Another important limitation in our multivariate analyses is that the significant effect of stiffness was driven by mouse strains. This group effect is consistent with our two previous studies [6, 8], showing high lung elastance and low methacholine responsiveness in C57BL/6 mice and, inversely, low lung elastance and high methacholine responsiveness in BALB/c mice. However, it also implies that what we are reporting herein are mere associations. Any other features than lung stiffness that are strikingly different between these two mouse strains may potentially explained, partially or totally, their markedly different levels of response to methacholine.

We thus proposed that the greater lung tissue compliance of BALB/c mice predisposes to excessive airway narrowing because it reduces the load impeding smooth muscle shortening, which may then yield a catastrophic response to methacholine when combined with other ‘asthmatic’ lung alterations (Fig. 2). Inversely, the stiffer lung tissue of C57BL/6 mice should protect against airway narrowing by increasing the load impeding smooth muscle shortening, thereby mitigating the methacholine response, especially in the context of experimental asthma.

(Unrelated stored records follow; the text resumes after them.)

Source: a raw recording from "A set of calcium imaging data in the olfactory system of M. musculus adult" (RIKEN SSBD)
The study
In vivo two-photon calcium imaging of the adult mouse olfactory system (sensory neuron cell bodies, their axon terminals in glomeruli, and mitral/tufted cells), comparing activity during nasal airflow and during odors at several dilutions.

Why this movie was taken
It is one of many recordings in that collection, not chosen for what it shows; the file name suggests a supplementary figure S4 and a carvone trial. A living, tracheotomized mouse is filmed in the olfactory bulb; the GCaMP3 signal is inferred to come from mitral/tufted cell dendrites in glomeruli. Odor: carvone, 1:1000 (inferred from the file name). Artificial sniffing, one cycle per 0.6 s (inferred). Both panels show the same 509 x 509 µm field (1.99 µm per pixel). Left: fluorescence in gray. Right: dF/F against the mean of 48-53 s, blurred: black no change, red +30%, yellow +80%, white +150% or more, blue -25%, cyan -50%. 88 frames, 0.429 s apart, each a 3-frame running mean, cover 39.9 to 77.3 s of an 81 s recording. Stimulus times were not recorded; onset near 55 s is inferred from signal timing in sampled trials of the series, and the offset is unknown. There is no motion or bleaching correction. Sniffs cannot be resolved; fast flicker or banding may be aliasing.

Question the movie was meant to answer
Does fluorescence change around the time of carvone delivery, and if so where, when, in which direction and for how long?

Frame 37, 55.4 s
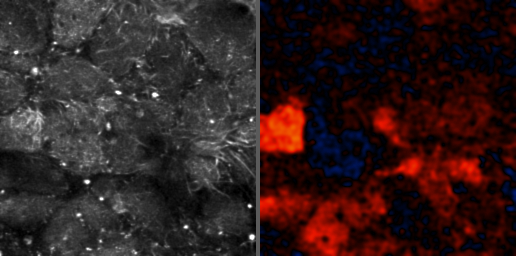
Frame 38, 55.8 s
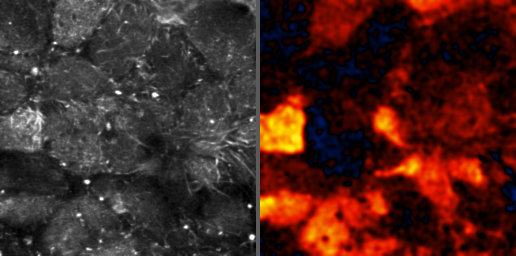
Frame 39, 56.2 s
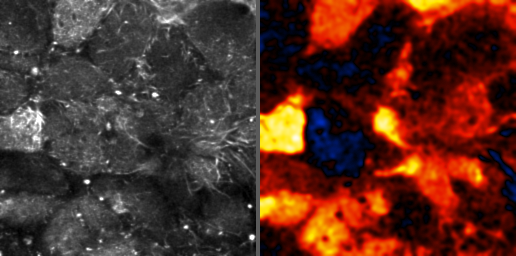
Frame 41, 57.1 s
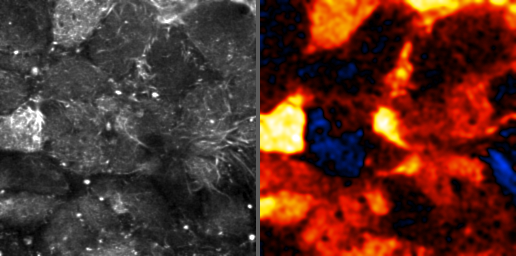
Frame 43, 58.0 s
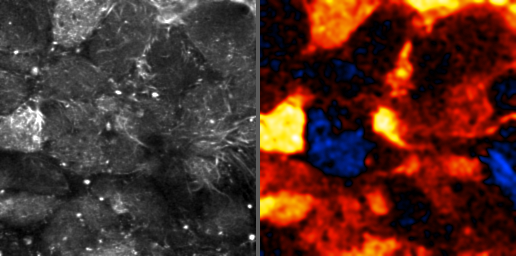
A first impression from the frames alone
A glomerular cluster falls below reference next to the strongest responder, without tracking that neighbour's drive. Seen: while the left-edge glomerulus climbs to about 115% and then loses about half its response, the lower part of the adjacent cluster deepens to about 9-11% below reference by 58-64 s and stays near 10% low, with a sharp shared border. The upper inner part flips between reference and low on its own schedule. Known: periglomerular and short-axon cells can inhibit mitral/tufted cells of weakly driven glomeruli. Inference: inhibition that simply scales with the nearest excited glomerulus does not fit. Slow or more distant inhibition, or loss of ongoing input, fits better. The split inside the cluster suggests that more than one glomerulus is under separate control. The notes report a similar fall in two further trials.

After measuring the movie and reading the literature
Carvone dims one glomerulus beside a bright one
When the mouse smells carvone, one scent-processing unit in its olfactory bulb dims by about 12% in all three trials, next to a brightly responding unit; the part that behaves differently is a second unit, and whether the dimming ignores the bright neighbour's fading cannot be settled from three trials.

What cannot be claimed comes first. The reader argued that inhibition scaling with the nearest excited glomerulus does not fit. When a held-out trial is predicted from that neighbour, an immediate linear link does almost as well (error 2.74%) as slow or saturating links (2.56-2.65%), against 5.0% for no link. Three trials cannot choose between them, and no air-only, drug or sensory-terminal recording is available. The mechanism is untested.

What is seen is solid. A glomerulus gathers the dendrites of mitral and tufted cells fed by one receptor type. Spontaneous fluctuations before odor divide the cluster into two sharp domains: an L-shaped unit, made of the lower part and outer strip, and a separate upper inner unit. In 3 of 3 trials carvone lowers the L-shaped unit by 9-13% early and 12.6-14.5% late, outside each trial's pre-odor range, with partial recovery afterwards. Registration does not change this and lateral drift is at most 0.35 pixel. The upper unit is affected little or oppositely at first and is lowest after odor, in 3 of 3. So the reader's split is two glomeruli.

Does the dimming ignore its neighbour? The neighbour loses 26-36%, not half. The late-to-early ratio of the L-shaped unit is higher than the neighbour's in 3 of 3 trials, raw or with a ramp correction. Against this, the unit was already drifting down before odor; removing that trend by extrapolation makes trials 1 and 3 decline, though it overcorrects after odor. The strip nearest the neighbour shrinks late in all three. A 10% light bleed would turn the mild deepening into mild decline. Deepening itself is raw in 2 of 3.

I also found a 0.66 Hz rhythm, the expected alias of the inferred sniff, which falls from about 2.9% to 2.0% in the L-shaped unit in 3 of 3 trials. It falls as much or more in a glomerulus that does not dim, so it is no signature of suppression. It only shows that the unit is not silenced.

Averaging and display matter. Frames are 3-frame means, which blur onset and shrink the rhythm; the reference window sets the zero, and earlier windows give larger falls; clipping touches 2.4% of the neighbour's pixels; the unsubtracted offset and 8-bit gray scale make percentages approximate. None of these produces a fall confined to one functional outline.

Nearest opened paper: PMC11908152, with suppressed mitral/tufted glomeruli among excited ones. PMC8059884 ties such suppression mostly to reduced drive, and PMC6367436 finds inhibition unrelated to distance up to 1 mm. What remains is one good example in one field. The likely source paper could not be read.

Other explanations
1. L simply follows the neighbour, with a slow fluorescence decline added: not excluded. For: linear prediction nearly as good as any other; trend-corrected trials 1 and 3 decline; the strip shrinks. Against: raw and ramp-corrected late/early ratios of L exceed the neighbour's in 3/3. About 35%.
2. Slow decline or bleaching alone: L drifts down before odor in 3/3, and a bright spot just below it falls 5.9/8.3/6.5% and stays 5.9/8.3/5.8% low. It cannot make the onset step or recovery, but contributes to late depth.
3. Scattered light: subtracting 2, 5 or 10% of the neighbour makes L deeper (at 10%, -25.6 to -23.1, -28.9 to -27.0, -30.3 to -25.0), turning mild deepening into mild decline, still less than the neighbour's. True bleed unknown.
4. Floor (activity silenced): about 70% of the 0.66 Hz swing persists, against complete silence; partial saturation remains possible.
5. Motion or focus: lateral shift at most 0.35 px and registration changes nothing. Texture in the cluster falls to 0.79 against 0.92-0.95 in a quiet area, compatible with dimming but also with focus change. About 4%.
6. Blood volume: five chosen puncta changed +5.7 to -8.3% during odor, too mixed to exclude a small contribution; fast onset and functional outline argue against it as the main cause. About 5%.
7. Reduced input at the receptor or sensory terminal: fits, not separable here.

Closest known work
Nearest: PMC11908152 (passages opened). M/T glomeruli in awake mice, suppressed ones in the same field as excited ones; suppression scales with excitation across concentrations. It also cites Economo et al. 2016 as finding that the amount of excitation poorly predicts the amount of suppression. Differs: concentration, not time within a trial.
PMC8059884 (passages opened): suppressive M/T calcium in 1.8% of glomerulus-odor pairs under anesthesia; suppression mostly accompanied by reduced glutamate; no surround inhibition seen.
PMC6367436 (passages opened): lateral inhibition from a few unorganized glomeruli, constant up to 1 mm; optogenetics and spikes.
PMC6597857 (passages opened): inhalation-linked suppression in M/T cells.
PMC7378796 (passages opened): sniff-locked GCaMP signals in M/T cells.
PMC13116878 (passages opened): glomerulus-specific basal activity, partly airflow-driven.
PMC7335155 (passages opened): inhibitory responses in sensory terminals.
PMC6474342 (Economo et al. 2016): tried, not open. PMC7443284: tried, not open.
Left as new: only this example of a suppressed glomerulus abutting a strong responder and a third unit with mostly post-odor dimming.

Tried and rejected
- Non-tracking as proof against linear inhibition: withdrawn after held-out prediction.
- Reduced sniff-locked swing as a mark of suppression: withdrawn. L falls in 3/3, but so does the glomerulus above (1.14 to 0.60, 0.81 to 0.60, 1.04 to 0.31), whose mean hardly changes; an undimmed area below is unchanged or up (1.26/1.24, 1.89/2.12, 1.50/1.53), U is mixed, and the excited top glomerulus rises. Bleed does not make L's fall: the neighbour's rhythm is in phase, so removing it lowers L further.
- Lower shared covariance during odor in L (0.45 of before): not specific, 0.23 above it and 0.32 in a quiet area.
- One unit: rejected.
- Seed maps during odor: dominated by the left glomerulus; lower-to-U correlation rises then to 0.49/0.58/0.29, so odor-period correlations were not used to define units.
- Field-wide puncta control: contaminated by active structures.
- Lagged correlation with every excited glomerulus: not run; three similar trials cannot identify a source.
- Drug block, air-only trials, sensory-terminal imaging: cannot be run.

The catastrophic response to nebulized methacholine in BALB/c mice with experimental asthma stems from a more compliant lung tissue, conspiring with inflammatory obstruction during smooth muscle shortening to promote excessive luminal airway narrowing. Spring thickness represents parenchymal lung stiffness. Mucus/inflammation, lamina propria and muscle are yellow, grey, and black, respectively

It is worth mentioning that human asthma is not typically associated with altered lung tissue compliance. Exceptions exist though. More persistent and severe asthma, often in the elderly, is sometimes associated with increased lung compliance [27,28,29,30,31,32]. Perhaps the BALB/c would be a good choice of mouse strains for studying hyperresponsiveness in this subgroup of asthmatics, or in subgroups presenting emphysema, such as in patients with an asthma-COPD overlap syndrome. Nonetheless, an important cause of hyperresponsiveness in BALB/c mice with experimental asthma may be irrelevant to hyperresponsiveness in most asthmatic individuals. This also suggests that even if a specific trait, such as hyperresponsiveness, resembles human asthma in a mouse strain, the underlying causes are not necessarily the same.